[Start of Attachment]

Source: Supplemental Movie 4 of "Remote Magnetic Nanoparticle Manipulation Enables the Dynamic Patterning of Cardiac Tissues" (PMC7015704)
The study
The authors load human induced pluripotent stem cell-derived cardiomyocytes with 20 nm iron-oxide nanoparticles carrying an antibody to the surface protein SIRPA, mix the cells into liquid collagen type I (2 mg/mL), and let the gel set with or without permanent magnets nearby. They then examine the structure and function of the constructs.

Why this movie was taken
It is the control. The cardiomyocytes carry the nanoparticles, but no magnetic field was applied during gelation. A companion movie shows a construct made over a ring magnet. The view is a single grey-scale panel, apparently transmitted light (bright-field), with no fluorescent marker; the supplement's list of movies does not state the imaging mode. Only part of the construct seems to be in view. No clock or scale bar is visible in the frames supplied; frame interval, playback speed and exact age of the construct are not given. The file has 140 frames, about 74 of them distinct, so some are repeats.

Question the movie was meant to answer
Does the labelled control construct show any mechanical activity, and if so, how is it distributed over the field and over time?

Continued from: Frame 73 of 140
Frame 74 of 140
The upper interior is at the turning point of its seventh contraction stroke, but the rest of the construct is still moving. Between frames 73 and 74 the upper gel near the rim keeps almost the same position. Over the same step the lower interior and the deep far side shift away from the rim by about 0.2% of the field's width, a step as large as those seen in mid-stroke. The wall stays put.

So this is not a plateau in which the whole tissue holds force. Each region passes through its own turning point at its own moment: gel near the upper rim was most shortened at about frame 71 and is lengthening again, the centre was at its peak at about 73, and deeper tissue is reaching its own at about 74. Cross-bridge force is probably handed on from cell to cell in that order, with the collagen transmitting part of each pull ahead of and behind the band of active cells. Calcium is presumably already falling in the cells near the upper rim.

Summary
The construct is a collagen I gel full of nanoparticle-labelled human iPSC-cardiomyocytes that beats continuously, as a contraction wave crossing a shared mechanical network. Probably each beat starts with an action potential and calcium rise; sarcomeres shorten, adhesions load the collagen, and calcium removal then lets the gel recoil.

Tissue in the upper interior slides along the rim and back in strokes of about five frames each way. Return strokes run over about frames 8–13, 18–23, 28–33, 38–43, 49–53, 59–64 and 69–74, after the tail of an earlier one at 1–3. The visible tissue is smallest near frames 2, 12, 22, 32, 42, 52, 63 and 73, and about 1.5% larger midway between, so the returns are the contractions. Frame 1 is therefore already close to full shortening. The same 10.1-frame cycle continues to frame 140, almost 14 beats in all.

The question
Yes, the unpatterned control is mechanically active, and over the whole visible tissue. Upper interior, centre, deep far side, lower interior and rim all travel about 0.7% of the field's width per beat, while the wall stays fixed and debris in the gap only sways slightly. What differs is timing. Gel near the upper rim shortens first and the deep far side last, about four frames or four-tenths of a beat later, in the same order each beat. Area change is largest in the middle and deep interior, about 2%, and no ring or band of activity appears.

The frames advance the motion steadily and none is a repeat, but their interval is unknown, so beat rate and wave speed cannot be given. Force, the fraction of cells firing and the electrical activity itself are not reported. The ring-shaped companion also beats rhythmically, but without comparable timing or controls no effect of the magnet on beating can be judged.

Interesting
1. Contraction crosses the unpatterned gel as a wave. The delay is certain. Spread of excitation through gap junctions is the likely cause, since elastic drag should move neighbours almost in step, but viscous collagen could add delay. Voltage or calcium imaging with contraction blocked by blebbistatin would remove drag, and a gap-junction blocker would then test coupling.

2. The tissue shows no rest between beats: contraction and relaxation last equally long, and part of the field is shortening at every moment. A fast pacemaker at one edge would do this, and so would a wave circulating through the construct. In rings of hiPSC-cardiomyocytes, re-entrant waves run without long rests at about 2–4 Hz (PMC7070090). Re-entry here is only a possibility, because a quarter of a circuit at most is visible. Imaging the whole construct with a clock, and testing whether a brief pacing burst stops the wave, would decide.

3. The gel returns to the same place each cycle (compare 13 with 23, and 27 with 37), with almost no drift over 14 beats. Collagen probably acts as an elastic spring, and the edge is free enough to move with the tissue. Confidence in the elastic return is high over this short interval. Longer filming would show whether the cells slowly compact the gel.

[End of Attachment]

What to produce:
Line by line, output the data precisely as shown above.

Answer for the task:
Source: Supplemental Movie 4 of "Remote Magnetic Nanoparticle Manipulation Enables the Dynamic Patterning of Cardiac Tissues" (PMC7015704)
The study
The authors load human induced pluripotent stem cell-derived cardiomyocytes with 20 nm iron-oxide nanoparticles carrying an antibody to the surface protein SIRPA, mix the cells into liquid collagen type I (2 mg/mL), and let the gel set with or without permanent magnets nearby. They then examine the structure and function of the constructs.

Why this movie was taken
It is the control. The cardiomyocytes carry the nanoparticles, but no magnetic field was applied during gelation. A companion movie shows a construct made over a ring magnet. The view is a single grey-scale panel, apparently transmitted light (bright-field), with no fluorescent marker; the supplement's list of movies does not state the imaging mode. Only part of the construct seems to be in view. No clock or scale bar is visible in the frames supplied; frame interval, playback speed and exact age of the construct are not given. The file has 140 frames, about 74 of them distinct, so some are repeats.

Question the movie was meant to answer
Does the labelled control construct show any mechanical activity, and if so, how is it distributed over the field and over time?

Continued from: Frame 73 of 140
Frame 74 of 140
The upper interior is at the turning point of its seventh contraction stroke, but the rest of the construct is still moving. Between frames 73 and 74 the upper gel near the rim keeps almost the same position. Over the same step the lower interior and the deep far side shift away from the rim by about 0.2% of the field's width, a step as large as those seen in mid-stroke. The wall stays put.

So this is not a plateau in which the whole tissue holds force. Each region passes through its own turning point at its own moment: gel near the upper rim was most shortened at about frame 71 and is lengthening again, the centre was at its peak at about 73, and deeper tissue is reaching its own at about 74. Cross-bridge force is probably handed on from cell to cell in that order, with the collagen transmitting part of each pull ahead of and behind the band of active cells. Calcium is presumably already falling in the cells near the upper rim.

Summary
The construct is a collagen I gel full of nanoparticle-labelled human iPSC-cardiomyocytes that beats continuously, as a contraction wave crossing a shared mechanical network. Probably each beat starts with an action potential and calcium rise; sarcomeres shorten, adhesions load the collagen, and calcium removal then lets the gel recoil.

Tissue in the upper interior slides along the rim and back in strokes of about five frames each way. Return strokes run over about frames 8–13, 18–23, 28–33, 38–43, 49–53, 59–64 and 69–74, after the tail of an earlier one at 1–3. The visible tissue is smallest near frames 2, 12, 22, 32, 42, 52, 63 and 73, and about 1.5% larger midway between, so the returns are the contractions. Frame 1 is therefore already close to full shortening. The same 10.1-frame cycle continues to frame 140, almost 14 beats in all.

The question
Yes, the unpatterned control is mechanically active, and over the whole visible tissue. Upper interior, centre, deep far side, lower interior and rim all travel about 0.7% of the field's width per beat, while the wall stays fixed and debris in the gap only sways slightly. What differs is timing. Gel near the upper rim shortens first and the deep far side last, about four frames or four-tenths of a beat later, in the same order each beat. Area change is largest in the middle and deep interior, about 2%, and no ring or band of activity appears.

The frames advance the motion steadily and none is a repeat, but their interval is unknown, so beat rate and wave speed cannot be given. Force, the fraction of cells firing and the electrical activity itself are not reported. The ring-shaped companion also beats rhythmically, but without comparable timing or controls no effect of the magnet on beating can be judged.

Interesting
1. Contraction crosses the unpatterned gel as a wave. The delay is certain. Spread of excitation through gap junctions is the likely cause, since elastic drag should move neighbours almost in step, but viscous collagen could add delay. Voltage or calcium imaging with contraction blocked by blebbistatin would remove drag, and a gap-junction blocker would then test coupling.

2. The tissue shows no rest between beats: contraction and relaxation last equally long, and part of the field is shortening at every moment. A fast pacemaker at one edge would do this, and so would a wave circulating through the construct. In rings of hiPSC-cardiomyocytes, re-entrant waves run without long rests at about 2–4 Hz (PMC7070090). Re-entry here is only a possibility, because a quarter of a circuit at most is visible. Imaging the whole construct with a clock, and testing whether a brief pacing burst stops the wave, would decide.

3. The gel returns to the same place each cycle (compare 13 with 23, and 27 with 37), with almost no drift over 14 beats. Collagen probably acts as an elastic spring, and the edge is free enough to move with the tissue. Confidence in the elastic return is high over this short interval. Longer filming would show whether the cells slowly compact the gel.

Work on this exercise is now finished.